### Your instructions:
Exactly the lines starting at the line containing "Source: Supplementary Movie" and ending at the line containing "Continued from: Frame 83, 49219.7930s" are to be written out from the listing below, both included.

### Data extract:
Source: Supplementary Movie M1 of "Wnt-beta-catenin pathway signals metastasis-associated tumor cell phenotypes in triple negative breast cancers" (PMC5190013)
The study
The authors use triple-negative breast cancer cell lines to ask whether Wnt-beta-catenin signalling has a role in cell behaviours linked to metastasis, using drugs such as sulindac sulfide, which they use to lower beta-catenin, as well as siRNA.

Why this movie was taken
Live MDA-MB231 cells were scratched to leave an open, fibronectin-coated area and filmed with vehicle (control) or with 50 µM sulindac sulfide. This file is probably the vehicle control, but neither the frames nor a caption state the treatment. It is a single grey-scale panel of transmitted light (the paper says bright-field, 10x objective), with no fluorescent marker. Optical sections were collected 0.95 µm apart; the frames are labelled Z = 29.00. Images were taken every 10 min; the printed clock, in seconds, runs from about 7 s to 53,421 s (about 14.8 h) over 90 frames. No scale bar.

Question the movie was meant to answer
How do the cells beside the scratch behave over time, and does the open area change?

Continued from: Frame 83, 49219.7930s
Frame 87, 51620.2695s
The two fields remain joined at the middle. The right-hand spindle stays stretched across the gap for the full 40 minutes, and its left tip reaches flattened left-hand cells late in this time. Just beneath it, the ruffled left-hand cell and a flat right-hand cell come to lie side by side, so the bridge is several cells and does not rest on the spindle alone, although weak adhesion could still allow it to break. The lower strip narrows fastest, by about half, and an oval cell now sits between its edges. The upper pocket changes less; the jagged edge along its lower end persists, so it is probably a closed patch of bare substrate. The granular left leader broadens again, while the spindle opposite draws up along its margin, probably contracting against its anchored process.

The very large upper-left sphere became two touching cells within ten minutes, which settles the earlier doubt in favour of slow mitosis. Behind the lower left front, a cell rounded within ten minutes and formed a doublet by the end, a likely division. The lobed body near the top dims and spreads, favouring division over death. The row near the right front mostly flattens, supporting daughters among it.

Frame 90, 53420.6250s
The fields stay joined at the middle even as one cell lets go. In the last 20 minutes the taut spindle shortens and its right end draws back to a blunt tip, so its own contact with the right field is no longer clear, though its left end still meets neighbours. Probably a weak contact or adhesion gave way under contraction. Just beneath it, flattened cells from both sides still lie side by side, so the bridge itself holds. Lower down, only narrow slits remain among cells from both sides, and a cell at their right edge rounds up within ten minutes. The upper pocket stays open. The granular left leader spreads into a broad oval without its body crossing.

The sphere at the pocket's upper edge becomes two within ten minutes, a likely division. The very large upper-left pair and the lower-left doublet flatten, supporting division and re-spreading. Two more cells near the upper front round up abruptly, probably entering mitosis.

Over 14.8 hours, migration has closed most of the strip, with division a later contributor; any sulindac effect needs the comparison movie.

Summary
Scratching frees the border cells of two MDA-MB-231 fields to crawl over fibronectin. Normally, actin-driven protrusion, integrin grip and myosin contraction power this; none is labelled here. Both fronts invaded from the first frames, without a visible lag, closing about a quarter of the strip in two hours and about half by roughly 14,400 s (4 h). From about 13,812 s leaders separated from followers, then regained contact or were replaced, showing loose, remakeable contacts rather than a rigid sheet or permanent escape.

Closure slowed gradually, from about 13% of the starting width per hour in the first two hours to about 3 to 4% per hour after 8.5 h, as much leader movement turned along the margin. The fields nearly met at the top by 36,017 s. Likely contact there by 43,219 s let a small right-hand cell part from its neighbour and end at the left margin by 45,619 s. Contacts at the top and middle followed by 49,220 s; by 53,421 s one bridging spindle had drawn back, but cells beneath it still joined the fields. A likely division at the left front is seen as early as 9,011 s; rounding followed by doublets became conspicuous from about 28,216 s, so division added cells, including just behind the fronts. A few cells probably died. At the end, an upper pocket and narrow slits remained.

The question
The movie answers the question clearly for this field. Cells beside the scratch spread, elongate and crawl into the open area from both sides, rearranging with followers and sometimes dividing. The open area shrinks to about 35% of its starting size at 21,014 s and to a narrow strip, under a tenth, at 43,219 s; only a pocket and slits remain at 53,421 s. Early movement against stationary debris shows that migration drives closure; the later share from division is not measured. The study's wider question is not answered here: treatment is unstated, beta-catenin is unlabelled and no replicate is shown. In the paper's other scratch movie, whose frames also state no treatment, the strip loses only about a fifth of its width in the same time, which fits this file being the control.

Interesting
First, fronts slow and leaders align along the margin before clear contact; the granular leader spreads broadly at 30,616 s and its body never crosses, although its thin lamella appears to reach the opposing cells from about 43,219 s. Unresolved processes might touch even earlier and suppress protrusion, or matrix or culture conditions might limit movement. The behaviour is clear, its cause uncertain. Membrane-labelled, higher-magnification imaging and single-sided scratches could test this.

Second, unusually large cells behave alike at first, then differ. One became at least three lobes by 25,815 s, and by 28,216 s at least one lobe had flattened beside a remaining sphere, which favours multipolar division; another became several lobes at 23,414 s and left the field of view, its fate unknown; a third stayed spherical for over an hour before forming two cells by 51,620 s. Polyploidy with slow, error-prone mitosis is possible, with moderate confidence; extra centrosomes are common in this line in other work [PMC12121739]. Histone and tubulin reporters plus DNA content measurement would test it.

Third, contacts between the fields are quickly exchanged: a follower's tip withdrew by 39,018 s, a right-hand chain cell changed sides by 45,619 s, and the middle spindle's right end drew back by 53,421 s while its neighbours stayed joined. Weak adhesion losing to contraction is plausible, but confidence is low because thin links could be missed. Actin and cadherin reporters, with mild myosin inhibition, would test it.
--
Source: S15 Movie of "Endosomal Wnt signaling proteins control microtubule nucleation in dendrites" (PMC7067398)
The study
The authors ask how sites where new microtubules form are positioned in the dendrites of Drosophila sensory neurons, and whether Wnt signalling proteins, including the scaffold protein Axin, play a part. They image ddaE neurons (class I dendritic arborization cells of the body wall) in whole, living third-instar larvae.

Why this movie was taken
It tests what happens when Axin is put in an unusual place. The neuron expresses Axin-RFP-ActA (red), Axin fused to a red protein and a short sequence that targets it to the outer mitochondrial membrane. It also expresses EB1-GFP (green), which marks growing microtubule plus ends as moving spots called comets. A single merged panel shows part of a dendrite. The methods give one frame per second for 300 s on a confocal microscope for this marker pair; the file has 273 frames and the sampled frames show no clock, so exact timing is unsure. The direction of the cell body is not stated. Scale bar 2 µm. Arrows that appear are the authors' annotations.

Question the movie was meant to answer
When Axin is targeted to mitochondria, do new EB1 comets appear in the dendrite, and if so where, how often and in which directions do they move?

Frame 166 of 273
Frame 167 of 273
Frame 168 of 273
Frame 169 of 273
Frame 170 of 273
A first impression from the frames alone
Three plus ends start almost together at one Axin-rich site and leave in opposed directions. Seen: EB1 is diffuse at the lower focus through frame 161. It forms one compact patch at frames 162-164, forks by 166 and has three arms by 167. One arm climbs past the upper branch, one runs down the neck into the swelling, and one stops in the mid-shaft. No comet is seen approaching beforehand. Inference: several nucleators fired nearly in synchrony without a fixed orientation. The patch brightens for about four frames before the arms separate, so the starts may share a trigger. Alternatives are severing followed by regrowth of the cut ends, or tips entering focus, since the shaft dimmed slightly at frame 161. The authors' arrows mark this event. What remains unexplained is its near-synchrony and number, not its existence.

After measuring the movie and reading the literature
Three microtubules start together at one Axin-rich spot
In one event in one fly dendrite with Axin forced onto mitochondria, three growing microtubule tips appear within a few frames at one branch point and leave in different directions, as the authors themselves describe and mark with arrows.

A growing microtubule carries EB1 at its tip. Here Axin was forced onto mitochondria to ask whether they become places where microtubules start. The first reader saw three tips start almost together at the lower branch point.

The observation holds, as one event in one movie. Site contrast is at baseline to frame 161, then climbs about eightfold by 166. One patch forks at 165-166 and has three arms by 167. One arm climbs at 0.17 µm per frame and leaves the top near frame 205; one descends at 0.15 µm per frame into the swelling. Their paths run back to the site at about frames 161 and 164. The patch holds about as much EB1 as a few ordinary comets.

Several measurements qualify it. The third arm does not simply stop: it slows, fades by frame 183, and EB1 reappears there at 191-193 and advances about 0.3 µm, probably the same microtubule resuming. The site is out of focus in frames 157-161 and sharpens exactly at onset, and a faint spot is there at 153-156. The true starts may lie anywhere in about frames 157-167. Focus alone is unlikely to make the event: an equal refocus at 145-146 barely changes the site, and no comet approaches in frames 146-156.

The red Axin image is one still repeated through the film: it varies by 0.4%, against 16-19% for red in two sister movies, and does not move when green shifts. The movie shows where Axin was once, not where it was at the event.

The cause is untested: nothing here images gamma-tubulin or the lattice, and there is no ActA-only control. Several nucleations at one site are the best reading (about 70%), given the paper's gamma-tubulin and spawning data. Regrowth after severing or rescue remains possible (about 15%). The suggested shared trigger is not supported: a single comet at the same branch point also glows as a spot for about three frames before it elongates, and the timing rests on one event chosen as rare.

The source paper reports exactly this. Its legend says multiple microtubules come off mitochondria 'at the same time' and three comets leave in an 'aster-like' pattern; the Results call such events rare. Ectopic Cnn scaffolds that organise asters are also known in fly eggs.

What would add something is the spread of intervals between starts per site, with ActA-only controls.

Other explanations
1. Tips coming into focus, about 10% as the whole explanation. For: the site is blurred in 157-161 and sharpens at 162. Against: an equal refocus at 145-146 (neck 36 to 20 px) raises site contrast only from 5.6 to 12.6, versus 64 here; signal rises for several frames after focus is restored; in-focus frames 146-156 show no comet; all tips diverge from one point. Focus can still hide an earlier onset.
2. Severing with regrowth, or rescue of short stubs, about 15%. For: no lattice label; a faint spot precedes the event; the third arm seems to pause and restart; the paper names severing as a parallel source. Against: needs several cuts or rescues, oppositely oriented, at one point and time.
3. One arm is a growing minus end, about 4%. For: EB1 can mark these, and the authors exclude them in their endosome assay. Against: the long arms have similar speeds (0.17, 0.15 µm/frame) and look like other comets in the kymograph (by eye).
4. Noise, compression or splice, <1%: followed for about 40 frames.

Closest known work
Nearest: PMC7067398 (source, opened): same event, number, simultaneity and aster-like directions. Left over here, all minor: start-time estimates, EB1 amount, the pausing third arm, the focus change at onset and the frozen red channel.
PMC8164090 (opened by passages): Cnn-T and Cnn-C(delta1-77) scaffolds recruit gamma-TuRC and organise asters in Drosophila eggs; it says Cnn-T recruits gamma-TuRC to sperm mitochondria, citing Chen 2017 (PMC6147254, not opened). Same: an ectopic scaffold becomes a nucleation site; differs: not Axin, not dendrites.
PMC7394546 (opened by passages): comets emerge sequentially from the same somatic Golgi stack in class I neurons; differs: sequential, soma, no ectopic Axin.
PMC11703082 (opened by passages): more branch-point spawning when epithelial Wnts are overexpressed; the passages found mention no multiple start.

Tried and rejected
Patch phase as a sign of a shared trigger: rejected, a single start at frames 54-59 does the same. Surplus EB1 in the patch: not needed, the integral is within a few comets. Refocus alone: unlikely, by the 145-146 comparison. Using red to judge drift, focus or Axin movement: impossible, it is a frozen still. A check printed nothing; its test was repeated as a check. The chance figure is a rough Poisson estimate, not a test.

### Task answer:
Source: Supplementary Movie M1 of "Wnt-beta-catenin pathway signals metastasis-associated tumor cell phenotypes in triple negative breast cancers" (PMC5190013)
The study
The authors use triple-negative breast cancer cell lines to ask whether Wnt-beta-catenin signalling has a role in cell behaviours linked to metastasis, using drugs such as sulindac sulfide, which they use to lower beta-catenin, as well as siRNA.

Why this movie was taken
Live MDA-MB231 cells were scratched to leave an open, fibronectin-coated area and filmed with vehicle (control) or with 50 µM sulindac sulfide. This file is probably the vehicle control, but neither the frames nor a caption state the treatment. It is a single grey-scale panel of transmitted light (the paper says bright-field, 10x objective), with no fluorescent marker. Optical sections were collected 0.95 µm apart; the frames are labelled Z = 29.00. Images were taken every 10 min; the printed clock, in seconds, runs from about 7 s to 53,421 s (about 14.8 h) over 90 frames. No scale bar.

Question the movie was meant to answer
How do the cells beside the scratch behave over time, and does the open area change?

Continued from: Frame 83, 49219.7930s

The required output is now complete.